La Direzione investigativa antimafia, in un documento del 2001, accerta che dal 1995 al 2000 sono scomparse nei mari del mondo ben 637 navi, di cui 52 nel Mediterraneo. Legambiente, comparando varie fonti, ha contato almeno 88 navi che giacciono nei nostri fondali.

Gli anni Novanta sono anche quelli in cui una società, la Odm, pubblicizza e propone a diversi Paesi la possibilità di smaltire scorie nucleari attraverso dei siluri da sparare nelle profondità marine. La domanda che ci poniamo è se questo piano sia stato o meno effettivamente implementato.

Come è emerso in diverse inchieste, spesso ai traffici di rifiuti si sono intrecciati quelli delle armi: con ogni probabilità, proprio indagando su una di queste piste in Somalia sono stati uccisi nel 1994 la giornalista RAI Ilaria Alpi e l’operatore Miran Hrovatin.

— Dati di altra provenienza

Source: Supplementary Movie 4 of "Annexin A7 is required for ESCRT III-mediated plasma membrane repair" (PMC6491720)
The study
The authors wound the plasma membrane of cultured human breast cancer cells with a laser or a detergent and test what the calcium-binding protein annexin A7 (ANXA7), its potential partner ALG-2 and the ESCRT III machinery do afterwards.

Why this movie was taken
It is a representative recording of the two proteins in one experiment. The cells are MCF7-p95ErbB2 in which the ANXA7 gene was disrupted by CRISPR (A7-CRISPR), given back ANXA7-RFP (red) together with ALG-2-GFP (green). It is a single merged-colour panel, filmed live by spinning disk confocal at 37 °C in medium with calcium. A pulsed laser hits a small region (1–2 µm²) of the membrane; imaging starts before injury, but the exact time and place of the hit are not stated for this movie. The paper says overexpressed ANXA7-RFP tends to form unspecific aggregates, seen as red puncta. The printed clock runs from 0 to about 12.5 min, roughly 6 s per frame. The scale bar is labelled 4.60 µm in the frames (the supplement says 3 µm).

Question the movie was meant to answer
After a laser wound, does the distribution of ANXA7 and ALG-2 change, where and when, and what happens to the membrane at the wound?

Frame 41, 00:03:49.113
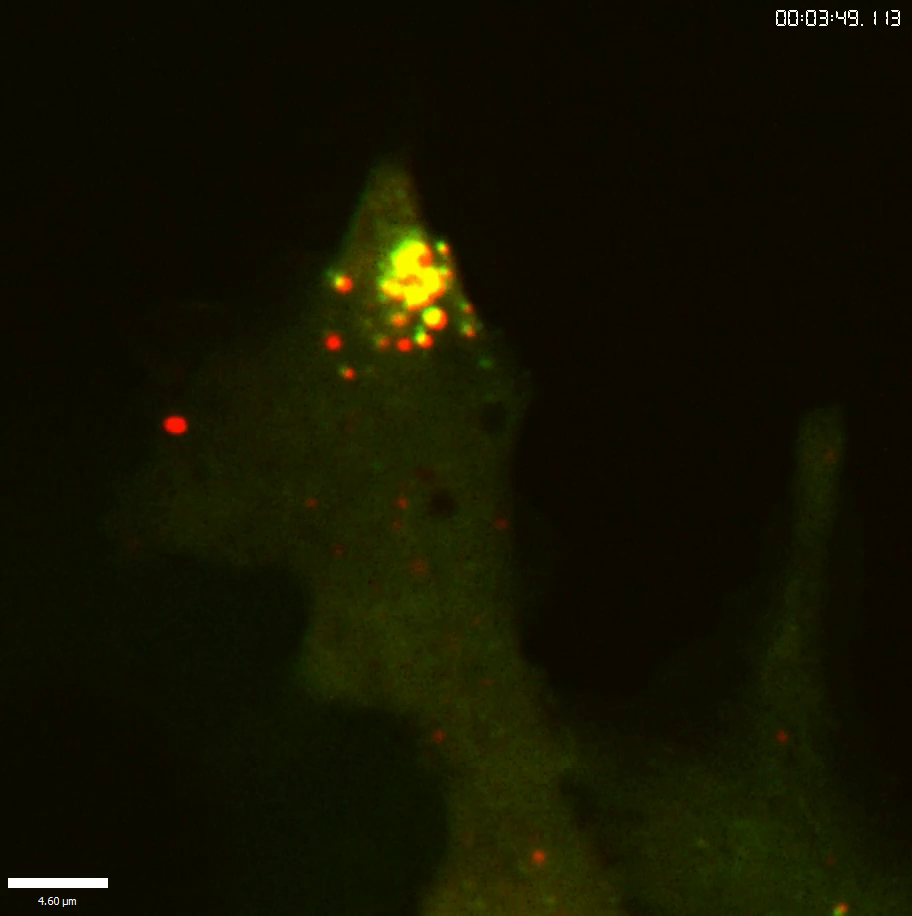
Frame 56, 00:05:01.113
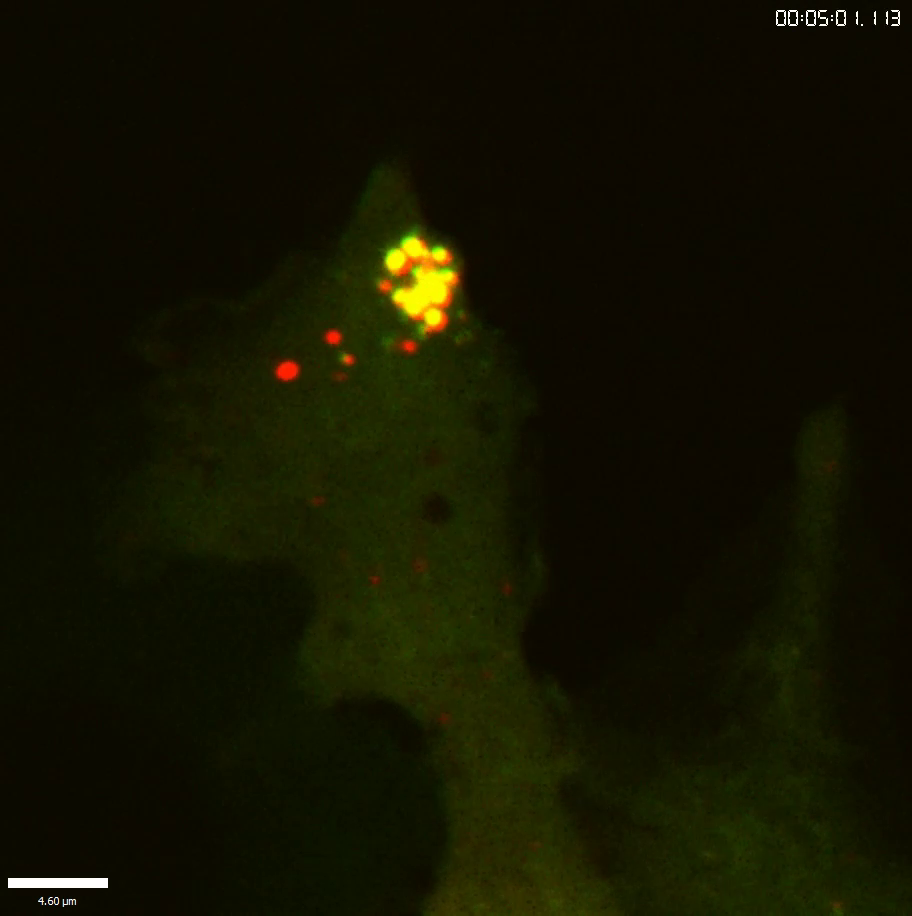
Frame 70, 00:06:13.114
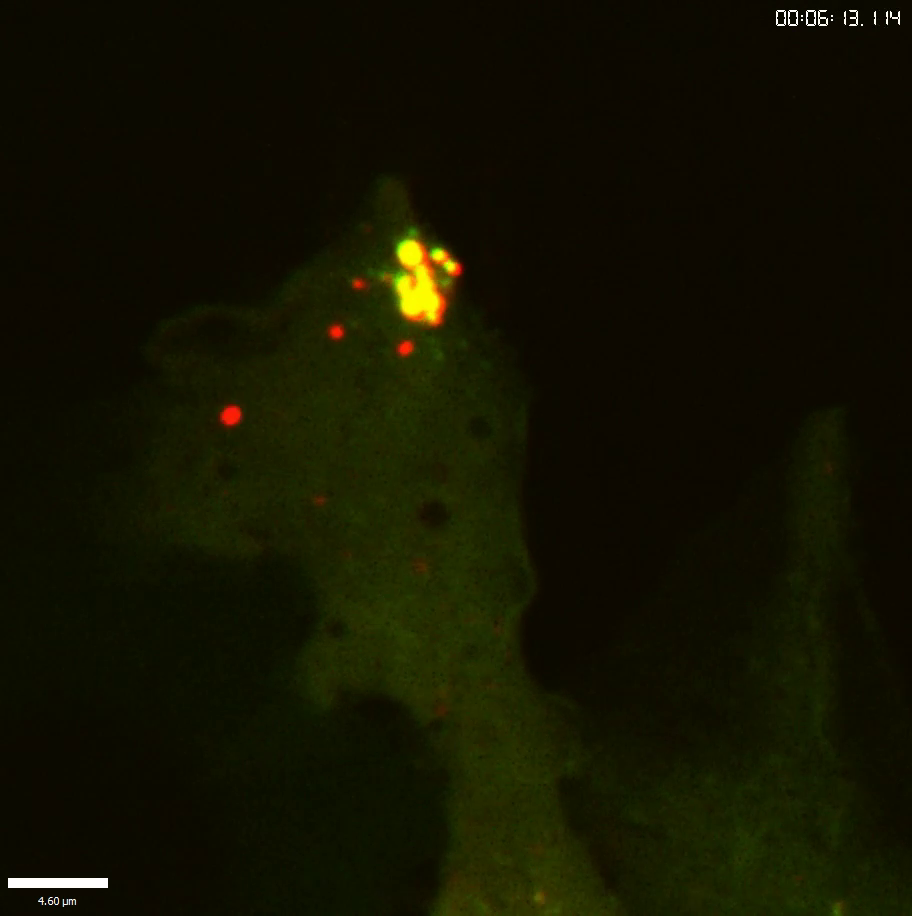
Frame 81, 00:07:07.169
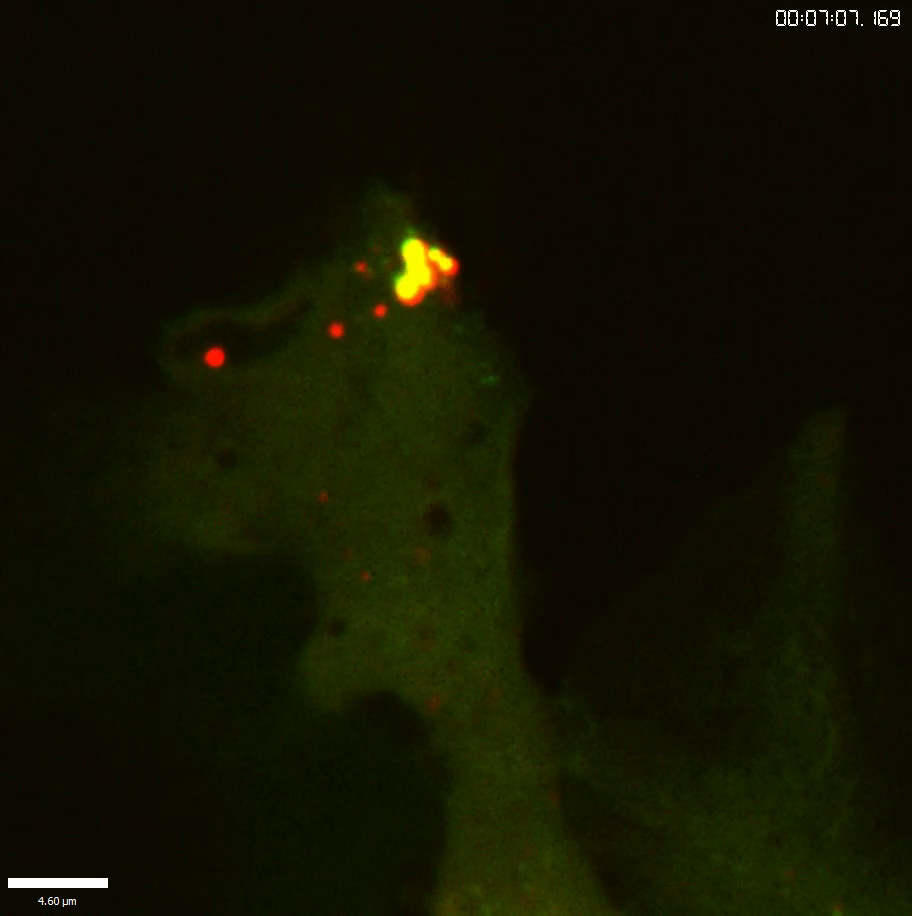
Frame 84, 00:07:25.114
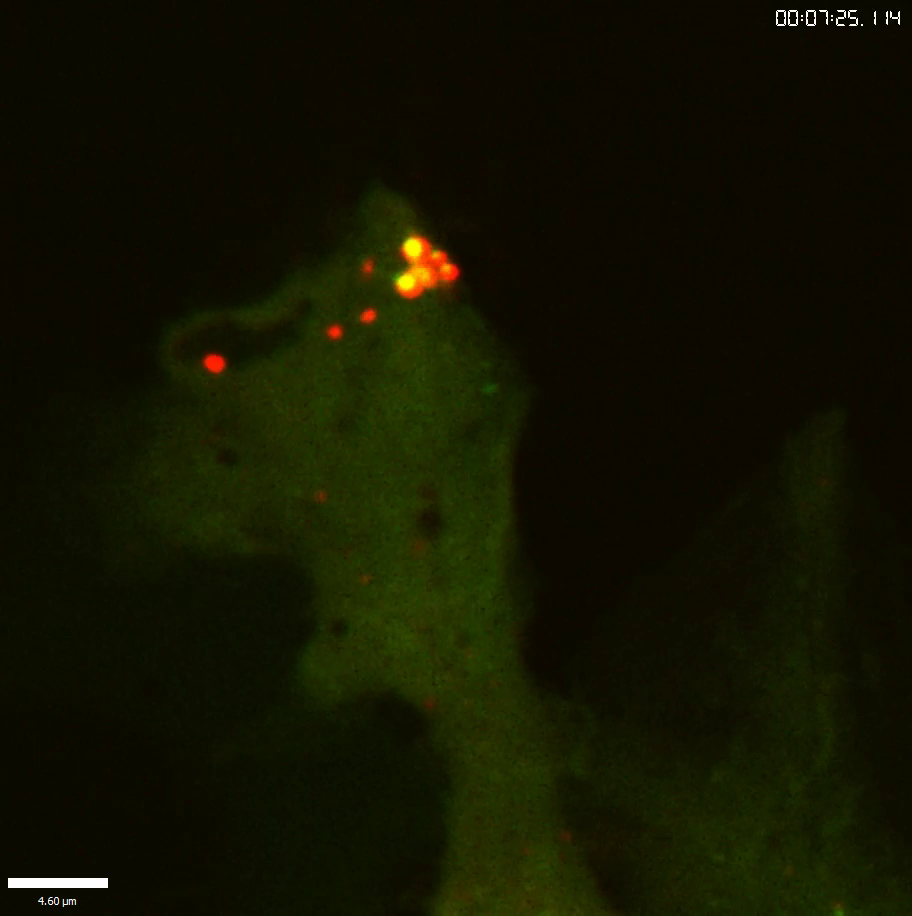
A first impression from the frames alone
The cluster stays fully loaded for minutes after the surrounding tip zone has returned to a diffuse state. Frames: at 127-211 s the whole tip has raised signal of both proteins and many loaded satellites. By about 250-300 s this zone has dimmed and most satellites are gone, yet the cluster is at its brightest. It keeps ALG-2 until 439-457 s, then loses it abruptly. Inference: either calcium is confined to a micrometre-scale pocket, or the assembly becomes self-sustaining and holds ALG-2 at low calcium until a threshold or an active step releases it. The second option would be hysteresis rather than a passive calcium readout.

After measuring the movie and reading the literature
Wound cluster suddenly returns ALG-2 to the cell
In one wounded cell, a clump of two calcium-sensing repair proteins stayed loaded for minutes after the rest of the cell had calmed down, then within about 25 seconds lost most of its ALG-2 while ALG-2 rose in the cell interior and annexin A7 stayed in the clump.

The boldest claim kept rests on one event in one cell: a wound cluster lost most of its ALG-2 within about 25 s while keeping annexin A7 (ANXA7). It was seen in 0 of 3 other wound movies opened. The test that would give its cause, calcium imaging or chelation, cannot be run here.

After wounding, puncta of both proteins appear across the cell, then thin out from the far end towards the tip, although weak far puncta are detected again later. A cluster of round bodies remains. The reader's timing holds: cytoplasm 5 um away peaks near 145 s and has dimmed by 267 s, while the cluster's green/red ratio is 0.85 at 260 s and 0.82 at 420 s. 'Fully loaded' does not hold: a quarter or more of the green pixels are clipped and green area shrinks about 60% between 253 and 439 s, with red shrinking too.

Between 439 and 463 s summed green falls about fourfold and red hardly at all, in separate balls in the same frames, small ones most. Green in the same cell's cytosol rises at 7 of 7 positions, nearest first, reaching 18-26 um about 24 s after the near peak; neighbour and background are almost flat. This is seen; that the cytosolic ALG-2 comes from the cluster is inferred, since mass balance does not close with clipped pixels. A step at about 300 s also raises cytosolic green, but the cluster loses red as well, so it is not selective.

The simplest cause, untested, is local calcium at a still-leaking wound that finally falls. It fits the early inward retreat, quick off-loading in a neighbour's spike and same-frame loss. Against it, large balls keep green cores, no structural event marks 439 s, and Movie 5 bodies hold ALG-2 to 620 s without a drop. Hysteresis or size-dependent retention are not excluded, so the reader's two options stay open.

Persistence after surroundings clear was measured in Movie 5 as well; Movie 1 shows a lasting cluster by eye only.

The paper shows the cluster at 540 s, intracellular recovery by ~300 s and, in Fig 4c, late extracellular green below red, and describes shedding. It does not, in the parts read, report ALG-2 returning to the cell. The nearest opened study, PMC13374510, describes annexin/ALG-2 clusters that plug and are extruded. What is left is the order of release, ALG-2 before ANXA7, in one cell.

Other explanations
1) Self-sustaining ANXA7/ALG-2 assembly with hysteresis and threshold release (~12%). For: rounded bodies keep ANXA7; A7 phase separates in vitro (PMC10634317, abstract only); Movie 5 stays partly loaded. Against: satellites off-load earlier; same-frame loss in separate balls suggests a shared diffusible signal. Needs chelation at ~300 s or FRAP: not available.
2) Size-dependent retention (buffering, avidity, slow exit) under smoothly falling calcium (~15%). For: small balls lose most, large cores last; cytosolic rise starts at 427 s; cluster area shrinks for minutes beforehand. Against: most loss falls within ~25 s.
3) Active removal, e.g. ESCRT-III/VPS4 turnover (~8%). For: VPS4 disassembles ESCRT-III at wounds. No marker here.
4) Artefact (~5%): bleaching, focus or display change do not fit (red steady over the drop, cytosolic green up, neighbour and background nearly flat). Clipping is real and limits amplitude and onset. Shedding alone does not explain the cytosolic rise, but some shedding may occur beside it (red smears by the cluster).
Remaining ~5%: none of these.

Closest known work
Nearest opened: PMC13374510 (keyword passages): ALG-2, ANXA7 and ANXA11 at laser wounds form a protruding cluster; an annexin plug limits dye entry and ESCRT-III later extrudes it. Same: proteins, wound type, persistent cluster. Left as new: loss of ALG-2 ahead of ANXA7 with cytosolic ALG-2 rising, in one cell; the passages read do not describe it, but the whole paper and its videos were not read.
PMC6491720 (source, opened): same assay; cluster persistence shown, release not analysed, late green-below-red in Fig 4c.
PMC8755444 (keyword passages): toxin wounds; calcium transients ended by ALG-2/ESCRT blebbing; cites oscillatory recruitment of repair machinery with a bacterial toxin.
PMC5037681 (keyword passages): review; ALG-2 calcium affinities; ALG-2 then ALIX, ESCRT-III, VPS4 at wounds.
PMC9436306 (keyword passages): calcium-dependent membrane binding of ALG-2 in vitro; not a release experiment.
Search entries only, not opened: PMC10907313, PMC10634317, PMC9527316, PMC11398502. The 2014 ALG-2 wound papers (Jimenez; Scheffer) did not appear in the searches, so their release kinetics are unchecked.

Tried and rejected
Bleaching, focus or display change as cause of the 439-463 s loss: red steady, neighbour and background nearly flat.
WENT AGAINST THE READING: (a) Movie 5 has no abrupt loss; its ratio falls gradually 1.36 to 0.65 by ~219 s, stays 0.55-0.70 and rises again to 0.70 by 600 s; its largest 12 s fall (-18% at ~195 s) coincides with dips in both colours; cytosolic green and red refill together and slowly there. (b) Movie 1: largest late fall -18%; the -30% at ~60 s falls while the cluster is still forming. (c) The ~300 s step is not selective for ALG-2. (d) Puncta distances rise again late. (e) Red in the cluster also shrinks by ~45% between 253 and 439 s and by a further ~24% by 493 s. (f) Mass balance does not close: from 415 to 463 s the cluster loses ~0.46M while the rest gains ~1.12M; clipping and pixels dropping below threshold inflate the gap. (g) Neighbour spike rises by ~1.3 units late.
Not run: calcium, chelator or FRAP tests (no such data); cluster-versus-surroundings measurement in Movies 1 and 3 and the S2a page image (call budget used up).

Un'altra morte che si sospetta possa essere legata alle navi affondate nel Mediterraneo è quella avvenuta nel dicembre del 1995 del Capitano di fregata della Marina militare italiana a Reggio Calabria, Natale De Grazia, che indagava proprio su quei misteri nel pool guidato dall'allora sostituto procuratore Francesco Neri. Natale De Grazia aveva pazientemente messo in fila i punti di affondamento di diverse di quelle navi e acquisito le coordinate di alcune di esse, come la Rigel. Ne aveva quindi tracciato le possibili rotte e, verosimilmente, la notte in cui morì – a soli 39 anni – era sulla strada per bloccare la partenza di una motonave, la Latvia, ormeggiata nel “porto delle nebbie” di La Spezia.